■ **Requirement**
Find the word "movie" in the data, then copy each line where it is found.

■ **Recorded data**
= = = = =

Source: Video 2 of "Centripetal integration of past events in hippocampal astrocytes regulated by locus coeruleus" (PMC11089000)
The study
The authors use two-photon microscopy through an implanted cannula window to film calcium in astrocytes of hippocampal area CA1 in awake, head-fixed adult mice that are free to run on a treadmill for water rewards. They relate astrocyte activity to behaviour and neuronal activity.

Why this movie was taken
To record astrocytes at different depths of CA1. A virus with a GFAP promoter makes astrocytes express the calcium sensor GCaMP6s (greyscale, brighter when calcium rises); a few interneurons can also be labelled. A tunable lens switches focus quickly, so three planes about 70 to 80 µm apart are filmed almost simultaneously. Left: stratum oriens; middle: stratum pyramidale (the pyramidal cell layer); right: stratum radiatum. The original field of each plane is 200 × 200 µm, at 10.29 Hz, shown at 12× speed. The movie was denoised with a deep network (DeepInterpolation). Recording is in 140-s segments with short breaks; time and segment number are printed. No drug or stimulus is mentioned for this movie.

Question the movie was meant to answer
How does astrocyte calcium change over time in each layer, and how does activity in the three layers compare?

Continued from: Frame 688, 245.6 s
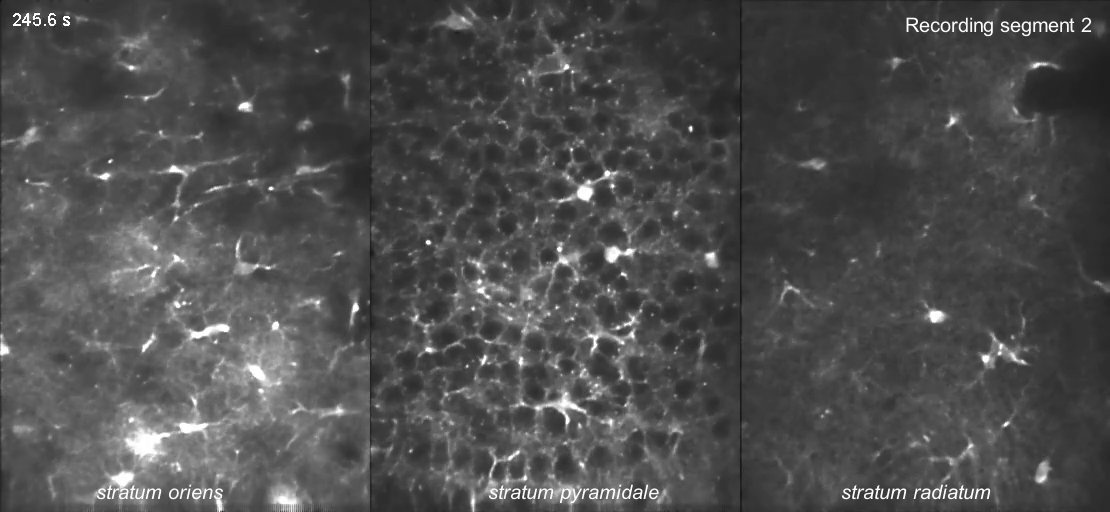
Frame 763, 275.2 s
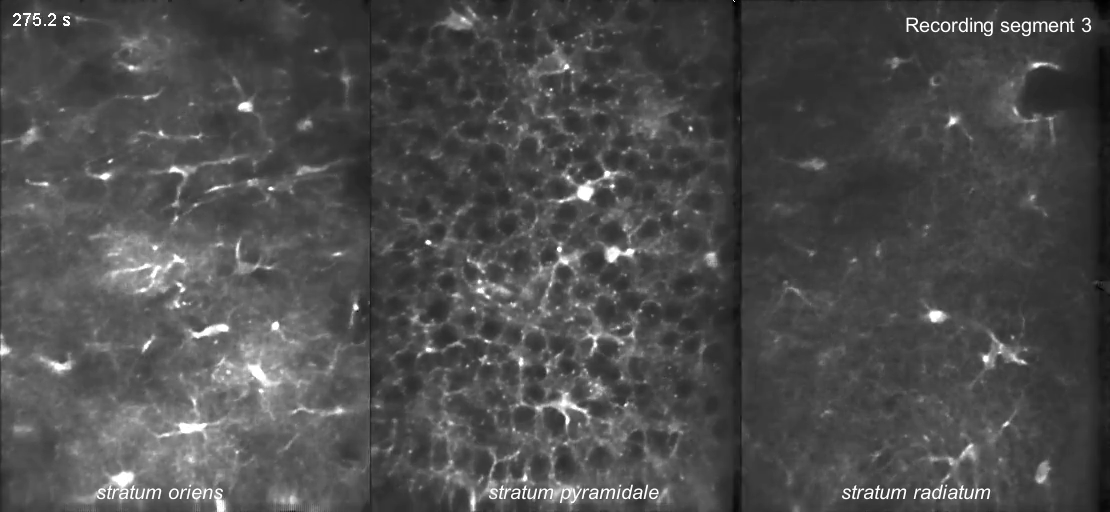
The oriens astrocytes end one local calcium burst and start others elsewhere, still without a strong shared rise. The fuzzy burst on the lower-oriens process shrinks toward its centre by 250.4 s and is nearly gone by 255.2 s, while its parent branch and soma remain. Local store uptake and export, with diffusion into the larger branch, could clear a small volume that fast.

Meanwhile the mid-oriens astrocyte sharpens its branches from 250.4 s and keeps its leaflets bright, so the loss of contrast I described has reversed. A compact process or soma at the layer's margin lights from 260 s and stays lit, and bright puncta gather beside the haloed astrocyte by 270.4 s, possibly microdomain events at fine processes near active synapses.

All three layers brighten slightly near 264 s, but otherwise the pyramidal mesh and radiatum change little, so most of this activity belongs to single oriens cells. The printed label moves to the next segment at 274.4 s, yet through 275.2 s every cell keeps its place and its activity, so the recording still looks continuous here.

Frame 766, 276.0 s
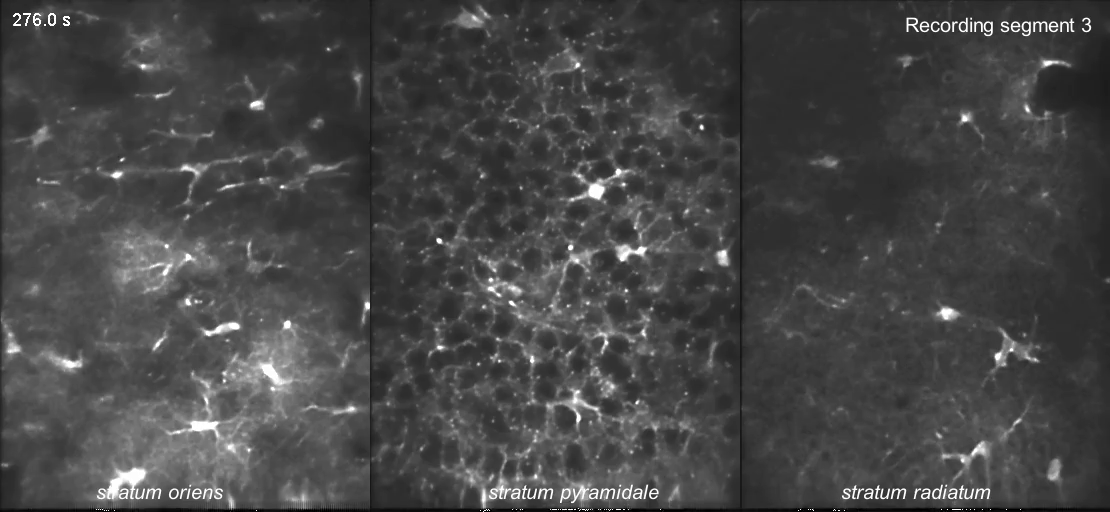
The astrocytes show no calcium event that can be timed here, because the recording itself jumps. Within one 0.8-s step all three layers move sideways together by roughly 6 µm and the mean signal falls in every layer at once, by about 12% in oriens and 6 to 8% in the other two. The join between segments therefore probably lies here, just after the printed label changed. While unrecorded, the cells seem to have lost the modest calcium elevation they had held since about 210 s, though a change in focal depth could also lower the signal.

Several apparent gains and losses fit a new depth. In lower oriens, the astrocyte with the bright soma shows a longer ascending branch and more fine processes, while the mid-oriens astrocyte loses thickness from its branches. The pyramidal mesh looks thinner, a longer radiatum process appears, and the vessel rim changes.

Astrocyte calcium and GCaMP6s rarely change this fast across so many cells. The haloed and mid-oriens territories dim but stay brighter than their neighbours, so their signal probably extends through the thickness of each domain, from calcium, sensor expression or both.

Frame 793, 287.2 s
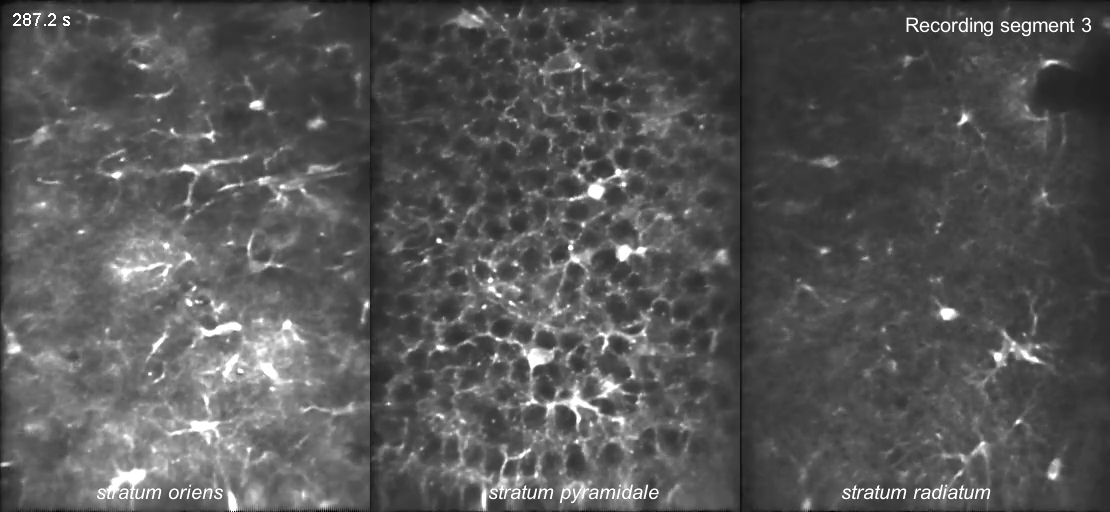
The astrocytes enter a fourth shared calcium rise, and this time stratum pyramidale takes a strong part early. One soma there becomes visible by 278.4 s and keeps growing brighter to about 286 s. An astrocyte below it fills its branches, reaching half its gain by about 282 s, before the oriens branches start, and the mesh around the pyramidal cell bodies thickens, mostly in the lower half of the layer. In oriens, the mid-field astrocyte brightens along its main branch from about 281.6 s, most strongly at the outer end by 284 s, while leaflets there and around the haloed astrocyte gain signal and begin to bridge territories. Radiatum neuropil rises over the same seconds, faintly, and the branches of one astrocyte join by 287.2 s, about when the thick oriens branches also begin.

The gradual build-up over many cells suggests common input, probably neuromodulatory, amplified by store release. Focus also drifts: puncta vanish, one left-hand oriens process fades and the vessel rim thins. Such shifts have accompanied earlier rises, so the mouse may be moving, as running would both displace the brain and release noradrenaline; behaviour is not shown.

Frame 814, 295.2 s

= = = = =

■ **Response to the task**
Why this movie was taken
To record astrocytes at different depths of CA1. A virus with a GFAP promoter makes astrocytes express the calcium sensor GCaMP6s (greyscale, brighter when calcium rises); a few interneurons can also be labelled. A tunable lens switches focus quickly, so three planes about 70 to 80 µm apart are filmed almost simultaneously. Left: stratum oriens; middle: stratum pyramidale (the pyramidal cell layer); right: stratum radiatum. The original field of each plane is 200 × 200 µm, at 10.29 Hz, shown at 12× speed. The movie was denoised with a deep network (DeepInterpolation). Recording is in 140-s segments with short breaks; time and segment number are printed. No drug or stimulus is mentioned for this movie.
Question the movie was meant to answer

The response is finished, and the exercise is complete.